Segment Start: Data for review

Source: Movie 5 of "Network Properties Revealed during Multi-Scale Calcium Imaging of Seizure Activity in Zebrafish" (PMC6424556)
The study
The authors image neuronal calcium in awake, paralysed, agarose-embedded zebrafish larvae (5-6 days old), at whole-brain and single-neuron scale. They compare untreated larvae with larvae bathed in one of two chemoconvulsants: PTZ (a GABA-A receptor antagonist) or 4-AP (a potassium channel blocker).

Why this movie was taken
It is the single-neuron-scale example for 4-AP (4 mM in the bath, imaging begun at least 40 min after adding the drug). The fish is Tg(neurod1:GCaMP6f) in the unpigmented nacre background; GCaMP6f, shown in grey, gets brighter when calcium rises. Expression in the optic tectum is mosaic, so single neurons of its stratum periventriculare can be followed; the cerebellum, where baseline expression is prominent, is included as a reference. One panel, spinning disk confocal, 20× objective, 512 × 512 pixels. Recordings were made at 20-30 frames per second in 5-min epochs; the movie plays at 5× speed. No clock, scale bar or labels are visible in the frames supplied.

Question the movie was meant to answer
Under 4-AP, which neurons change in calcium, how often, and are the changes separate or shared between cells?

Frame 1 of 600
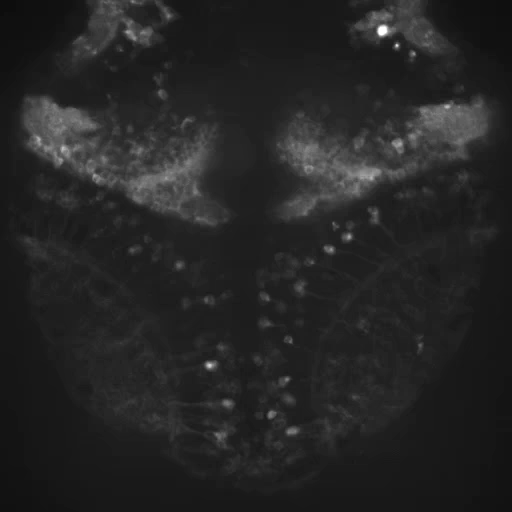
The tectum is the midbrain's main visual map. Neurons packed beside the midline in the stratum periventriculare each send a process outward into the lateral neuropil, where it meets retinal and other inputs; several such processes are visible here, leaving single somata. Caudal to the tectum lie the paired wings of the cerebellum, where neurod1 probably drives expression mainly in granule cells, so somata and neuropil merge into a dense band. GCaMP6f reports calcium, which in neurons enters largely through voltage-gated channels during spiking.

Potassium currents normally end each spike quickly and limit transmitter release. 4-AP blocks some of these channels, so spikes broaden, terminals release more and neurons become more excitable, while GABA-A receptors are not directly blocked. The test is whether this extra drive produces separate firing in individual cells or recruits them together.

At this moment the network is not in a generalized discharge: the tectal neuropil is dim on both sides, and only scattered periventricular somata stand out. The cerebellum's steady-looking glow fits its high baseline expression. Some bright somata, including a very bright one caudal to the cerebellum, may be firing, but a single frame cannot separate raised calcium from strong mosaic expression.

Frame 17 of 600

Segment End: Data for review
Segment Start: Data for review

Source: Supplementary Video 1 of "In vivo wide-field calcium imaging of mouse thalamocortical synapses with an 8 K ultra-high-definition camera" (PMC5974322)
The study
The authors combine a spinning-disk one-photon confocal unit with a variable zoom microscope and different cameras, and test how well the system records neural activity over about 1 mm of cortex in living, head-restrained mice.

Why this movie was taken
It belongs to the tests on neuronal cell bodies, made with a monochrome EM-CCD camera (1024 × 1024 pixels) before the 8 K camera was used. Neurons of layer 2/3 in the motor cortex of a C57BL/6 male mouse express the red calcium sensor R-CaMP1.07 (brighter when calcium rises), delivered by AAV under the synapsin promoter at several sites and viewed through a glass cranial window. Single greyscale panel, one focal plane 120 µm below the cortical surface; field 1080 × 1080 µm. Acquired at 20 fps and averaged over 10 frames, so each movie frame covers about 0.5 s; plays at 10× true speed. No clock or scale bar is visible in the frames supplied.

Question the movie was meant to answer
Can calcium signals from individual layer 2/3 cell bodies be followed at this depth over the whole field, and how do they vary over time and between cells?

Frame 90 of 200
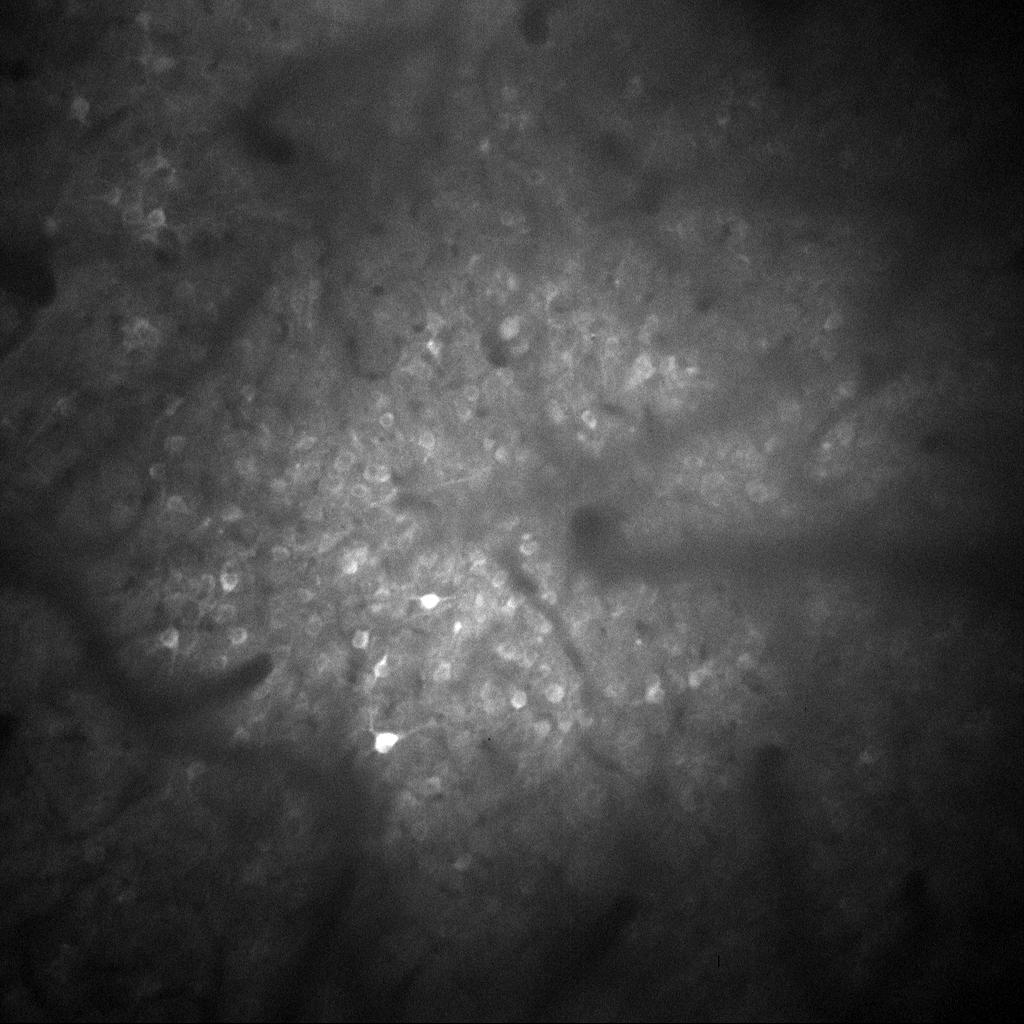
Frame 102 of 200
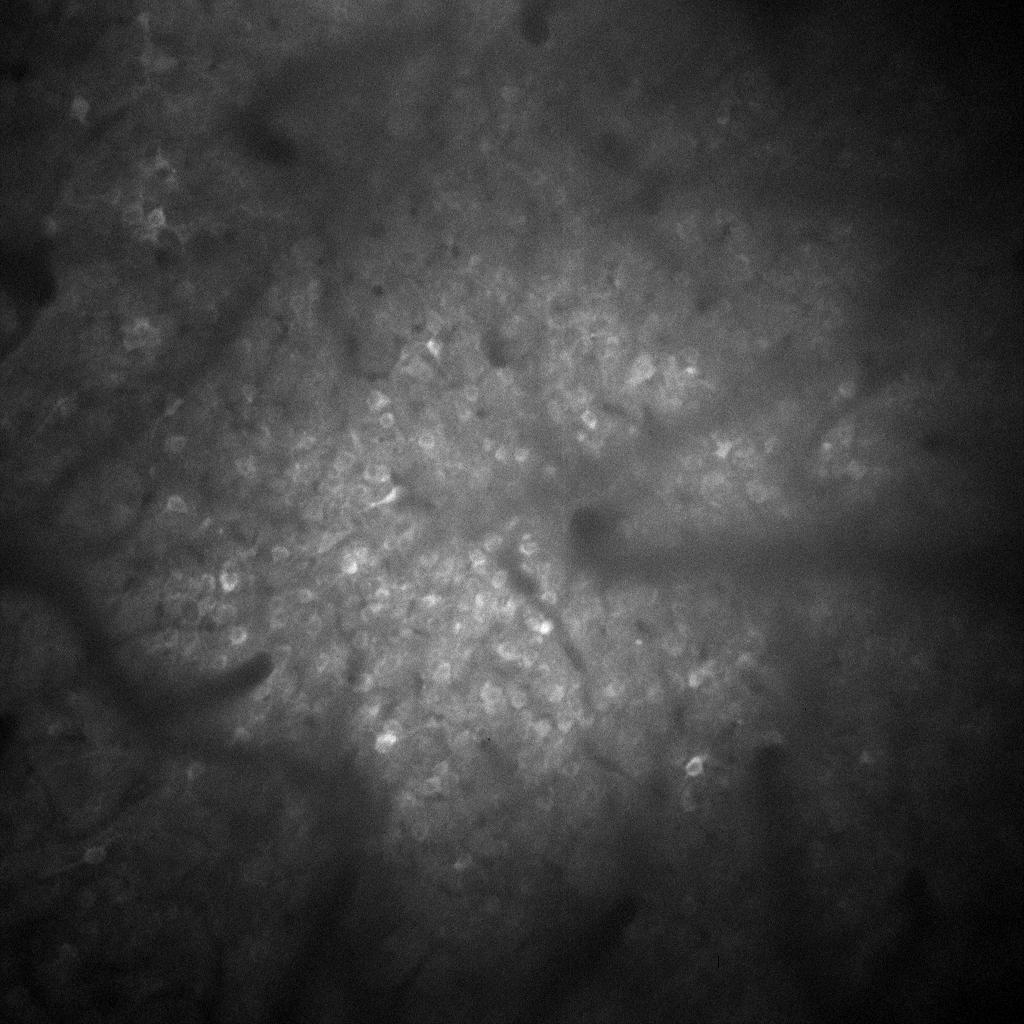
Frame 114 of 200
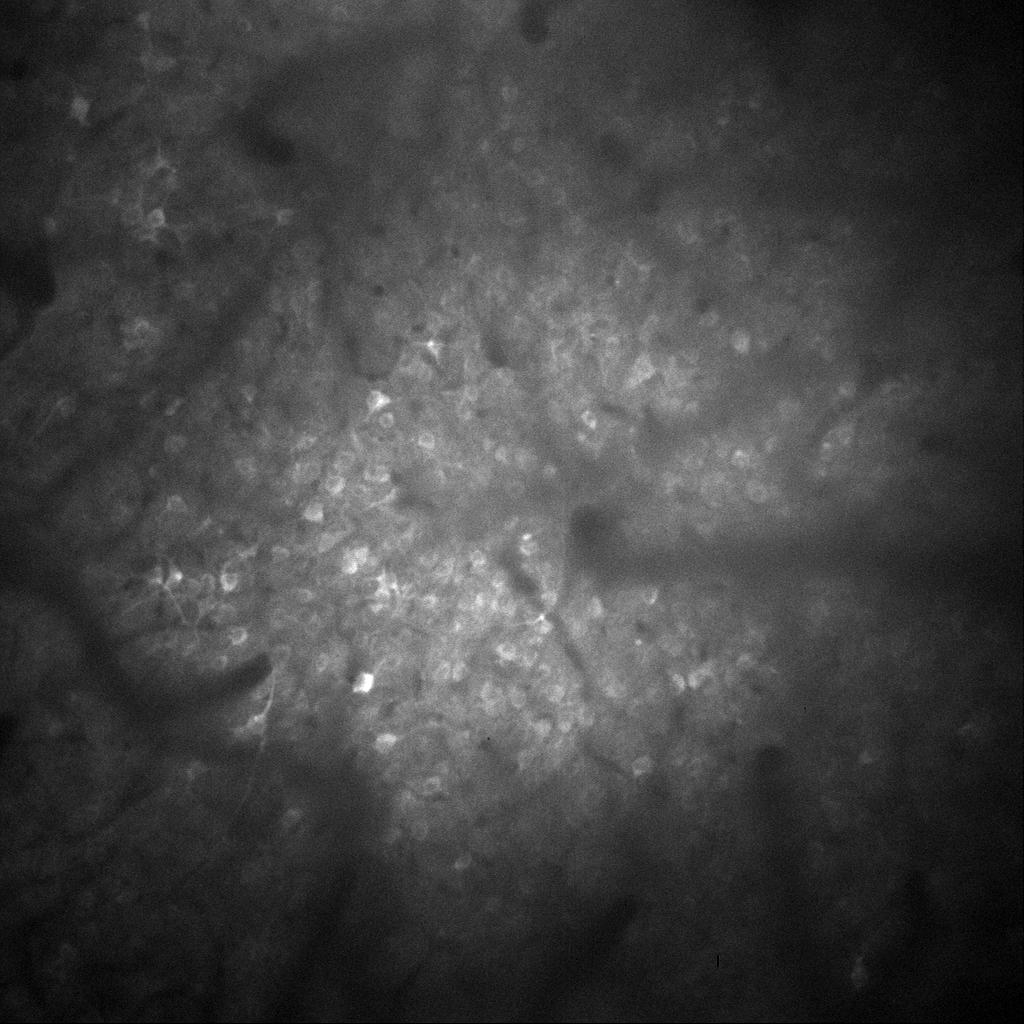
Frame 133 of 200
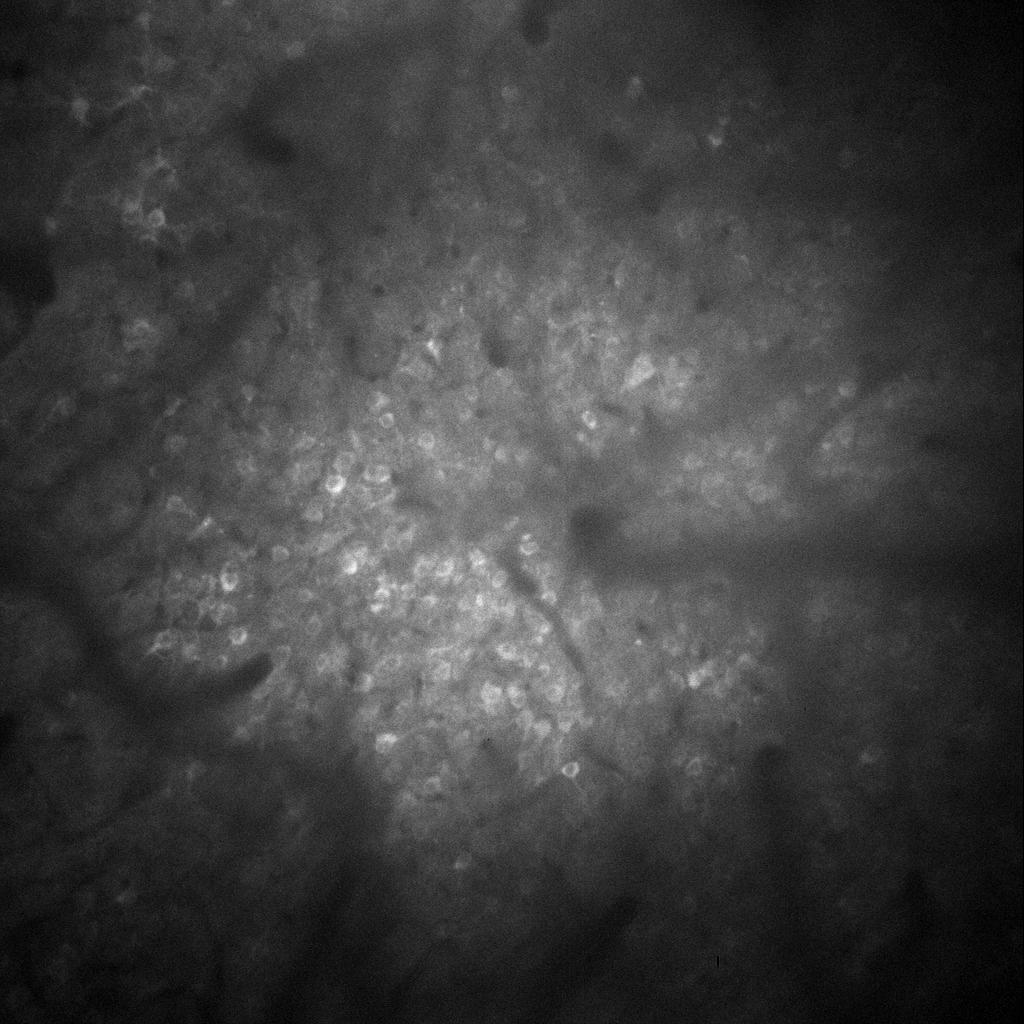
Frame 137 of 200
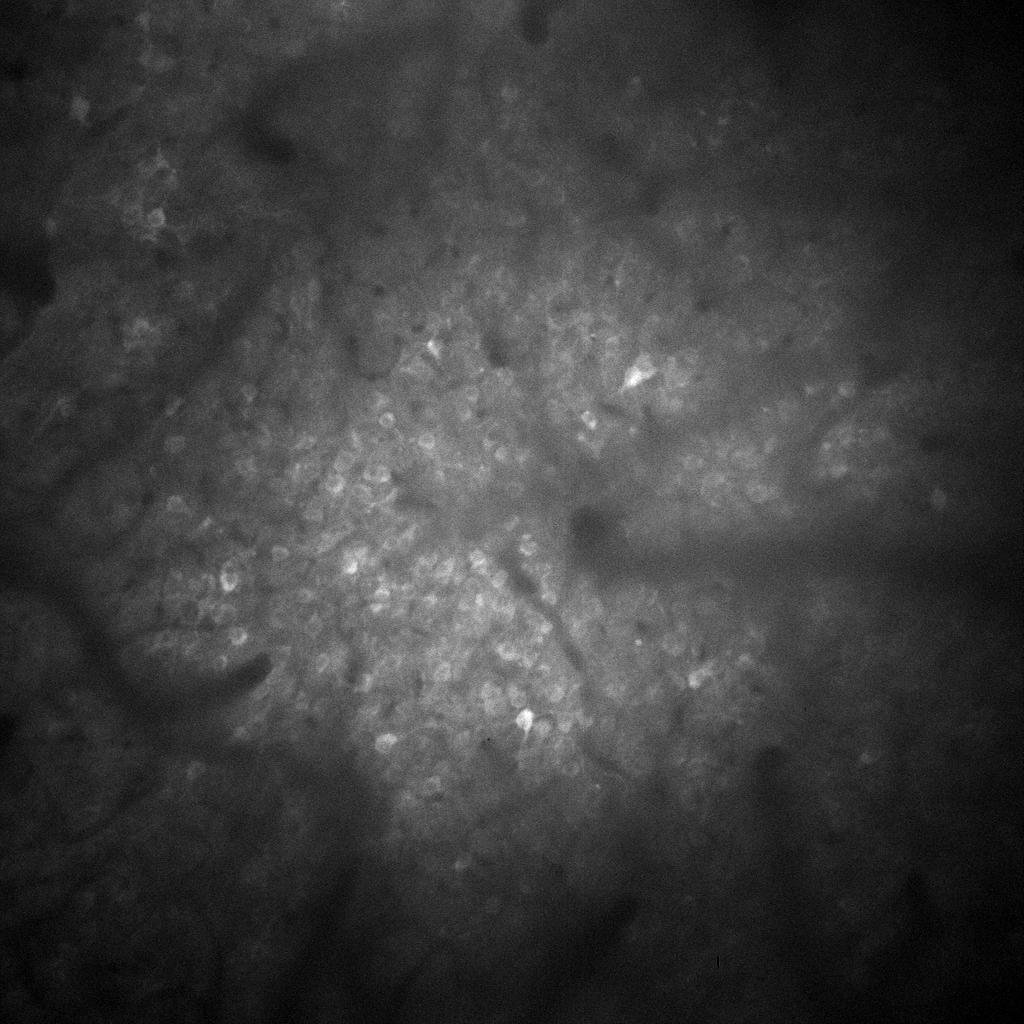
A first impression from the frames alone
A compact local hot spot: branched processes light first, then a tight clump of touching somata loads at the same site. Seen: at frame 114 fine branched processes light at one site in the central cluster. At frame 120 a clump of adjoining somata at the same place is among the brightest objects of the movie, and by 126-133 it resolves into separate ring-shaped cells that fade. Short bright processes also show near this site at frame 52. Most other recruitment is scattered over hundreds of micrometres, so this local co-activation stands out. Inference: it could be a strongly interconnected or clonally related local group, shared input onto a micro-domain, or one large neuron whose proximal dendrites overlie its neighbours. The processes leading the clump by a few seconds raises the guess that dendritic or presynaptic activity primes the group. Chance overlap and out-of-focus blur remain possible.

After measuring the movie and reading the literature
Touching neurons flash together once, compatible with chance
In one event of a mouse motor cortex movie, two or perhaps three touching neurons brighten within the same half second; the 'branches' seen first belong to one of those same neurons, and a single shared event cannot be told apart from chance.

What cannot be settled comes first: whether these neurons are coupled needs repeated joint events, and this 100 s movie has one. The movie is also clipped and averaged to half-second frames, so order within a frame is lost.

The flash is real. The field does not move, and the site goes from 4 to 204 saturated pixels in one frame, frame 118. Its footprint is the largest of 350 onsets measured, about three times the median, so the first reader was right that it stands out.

Segment End: Data for review

_Goal of the exercise_:
In the records above, some lines may contain the word "Source"; copy every one of them.

_The answer_:
Source: Movie 5 of "Network Properties Revealed during Multi-Scale Calcium Imaging of Seizure Activity in Zebrafish" (PMC6424556)
Source: Supplementary Video 1 of "In vivo wide-field calcium imaging of mouse thalamocortical synapses with an 8 K ultra-high-definition camera" (PMC5974322)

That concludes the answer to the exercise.